(Data excerpts)
▬▬▬▬▬▬▬▬▬▬
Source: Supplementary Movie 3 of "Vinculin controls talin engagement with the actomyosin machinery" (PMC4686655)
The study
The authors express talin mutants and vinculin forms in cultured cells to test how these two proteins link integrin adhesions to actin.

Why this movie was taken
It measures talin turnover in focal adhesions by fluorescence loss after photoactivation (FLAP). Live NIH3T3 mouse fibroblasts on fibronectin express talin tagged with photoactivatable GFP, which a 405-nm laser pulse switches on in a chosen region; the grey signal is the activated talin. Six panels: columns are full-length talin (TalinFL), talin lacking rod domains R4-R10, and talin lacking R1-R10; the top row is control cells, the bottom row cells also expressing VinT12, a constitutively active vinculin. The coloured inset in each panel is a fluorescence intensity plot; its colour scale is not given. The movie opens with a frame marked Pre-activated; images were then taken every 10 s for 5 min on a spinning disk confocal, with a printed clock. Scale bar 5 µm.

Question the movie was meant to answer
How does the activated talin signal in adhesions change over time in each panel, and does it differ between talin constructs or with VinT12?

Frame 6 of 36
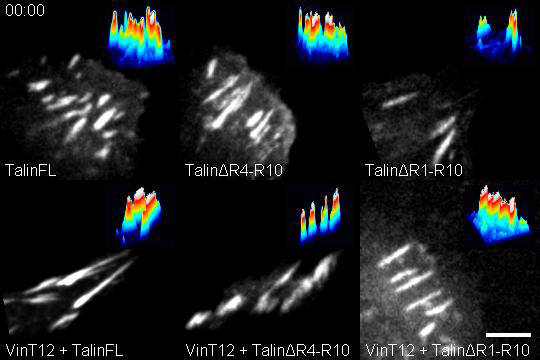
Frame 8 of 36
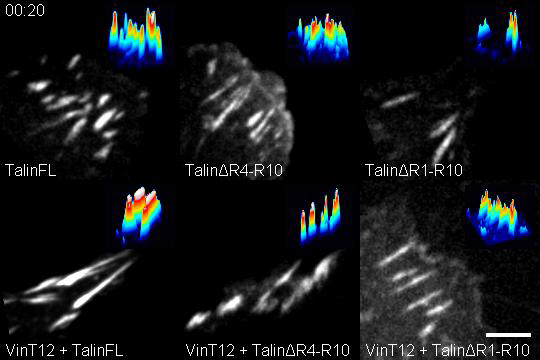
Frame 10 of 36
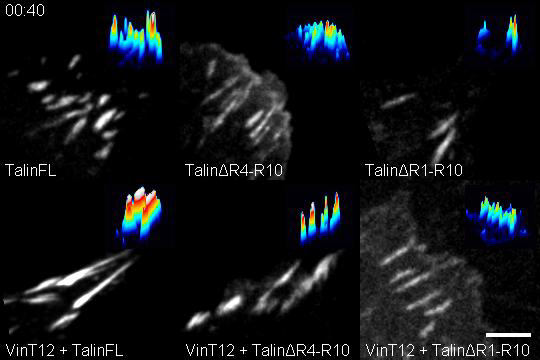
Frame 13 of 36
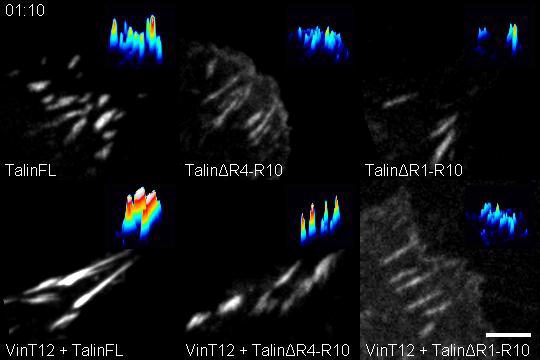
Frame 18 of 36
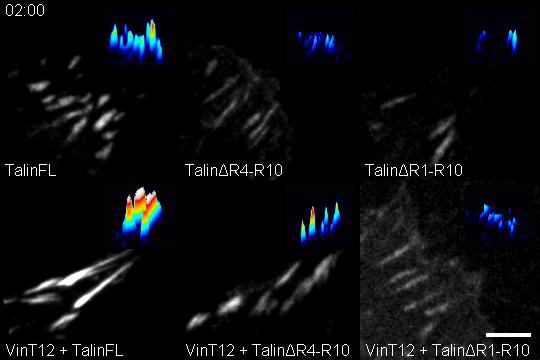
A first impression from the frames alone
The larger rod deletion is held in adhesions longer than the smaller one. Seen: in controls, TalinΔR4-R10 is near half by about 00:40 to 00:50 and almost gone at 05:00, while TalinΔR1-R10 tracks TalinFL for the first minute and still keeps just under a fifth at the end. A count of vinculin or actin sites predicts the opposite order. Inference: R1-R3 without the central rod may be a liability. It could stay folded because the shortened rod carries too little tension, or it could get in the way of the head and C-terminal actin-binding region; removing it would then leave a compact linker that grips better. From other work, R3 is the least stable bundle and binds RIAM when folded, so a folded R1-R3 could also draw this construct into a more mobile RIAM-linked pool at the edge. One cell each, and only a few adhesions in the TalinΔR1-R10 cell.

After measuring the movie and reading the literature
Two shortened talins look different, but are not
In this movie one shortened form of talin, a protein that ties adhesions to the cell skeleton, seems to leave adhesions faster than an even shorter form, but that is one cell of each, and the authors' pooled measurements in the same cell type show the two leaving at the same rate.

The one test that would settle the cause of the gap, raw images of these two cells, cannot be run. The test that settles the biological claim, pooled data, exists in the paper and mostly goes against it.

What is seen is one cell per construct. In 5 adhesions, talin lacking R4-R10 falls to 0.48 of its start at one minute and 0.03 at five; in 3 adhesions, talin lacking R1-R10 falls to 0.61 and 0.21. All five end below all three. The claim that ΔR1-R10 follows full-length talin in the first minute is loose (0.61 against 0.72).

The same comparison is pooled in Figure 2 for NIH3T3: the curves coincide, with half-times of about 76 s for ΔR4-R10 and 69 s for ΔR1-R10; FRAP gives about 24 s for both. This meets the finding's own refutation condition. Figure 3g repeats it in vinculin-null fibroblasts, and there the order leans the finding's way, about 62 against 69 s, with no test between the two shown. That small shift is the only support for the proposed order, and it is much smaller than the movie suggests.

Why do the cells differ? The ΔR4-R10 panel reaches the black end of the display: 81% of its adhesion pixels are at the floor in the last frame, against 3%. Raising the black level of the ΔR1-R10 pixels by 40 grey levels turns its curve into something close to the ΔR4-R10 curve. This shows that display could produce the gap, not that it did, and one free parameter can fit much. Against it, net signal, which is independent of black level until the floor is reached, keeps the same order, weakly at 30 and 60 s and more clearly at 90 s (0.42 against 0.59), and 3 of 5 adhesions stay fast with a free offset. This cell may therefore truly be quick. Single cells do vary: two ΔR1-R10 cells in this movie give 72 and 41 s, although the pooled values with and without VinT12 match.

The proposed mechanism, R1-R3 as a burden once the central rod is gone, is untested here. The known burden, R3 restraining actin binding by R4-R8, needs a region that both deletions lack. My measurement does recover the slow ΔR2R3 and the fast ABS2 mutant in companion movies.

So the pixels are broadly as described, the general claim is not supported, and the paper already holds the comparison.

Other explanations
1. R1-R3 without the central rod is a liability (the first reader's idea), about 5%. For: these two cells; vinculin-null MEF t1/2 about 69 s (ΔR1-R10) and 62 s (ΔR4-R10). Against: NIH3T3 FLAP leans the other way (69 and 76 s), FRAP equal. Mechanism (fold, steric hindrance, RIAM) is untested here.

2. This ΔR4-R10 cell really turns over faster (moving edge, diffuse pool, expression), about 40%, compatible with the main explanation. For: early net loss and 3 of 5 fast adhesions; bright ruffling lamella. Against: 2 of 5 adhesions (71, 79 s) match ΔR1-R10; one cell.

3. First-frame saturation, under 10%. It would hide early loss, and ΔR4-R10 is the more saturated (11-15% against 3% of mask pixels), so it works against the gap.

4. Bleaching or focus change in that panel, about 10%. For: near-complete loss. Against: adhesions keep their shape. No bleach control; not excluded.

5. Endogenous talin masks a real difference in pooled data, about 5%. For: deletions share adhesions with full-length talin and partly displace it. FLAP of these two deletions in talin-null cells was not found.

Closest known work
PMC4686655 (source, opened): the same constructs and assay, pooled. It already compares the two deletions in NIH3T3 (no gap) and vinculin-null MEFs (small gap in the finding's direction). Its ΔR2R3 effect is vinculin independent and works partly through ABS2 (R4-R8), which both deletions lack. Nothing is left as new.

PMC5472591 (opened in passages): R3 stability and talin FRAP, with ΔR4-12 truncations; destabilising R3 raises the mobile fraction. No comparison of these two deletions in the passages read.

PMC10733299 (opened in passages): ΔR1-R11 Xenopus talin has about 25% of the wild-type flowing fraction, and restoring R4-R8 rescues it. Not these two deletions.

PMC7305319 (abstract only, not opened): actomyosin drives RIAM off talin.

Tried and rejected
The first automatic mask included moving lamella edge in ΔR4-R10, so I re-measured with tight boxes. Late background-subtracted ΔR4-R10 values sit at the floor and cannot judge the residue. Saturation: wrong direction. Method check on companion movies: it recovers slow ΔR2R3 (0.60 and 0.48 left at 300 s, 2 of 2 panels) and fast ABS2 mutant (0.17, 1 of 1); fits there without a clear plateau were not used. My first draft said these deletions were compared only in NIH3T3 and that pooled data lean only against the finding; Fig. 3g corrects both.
▬▬▬▬▬▬▬▬▬▬
**WORK TASK:** All that is wanted is a faithful reproduction of the line above with "The authors express", the line with "Why this movie was taken", and every line in between.

**OUTPUT:**
The authors express talin mutants and vinculin forms in cultured cells to test how these two proteins link integrin adhesions to actin.

Why this movie was taken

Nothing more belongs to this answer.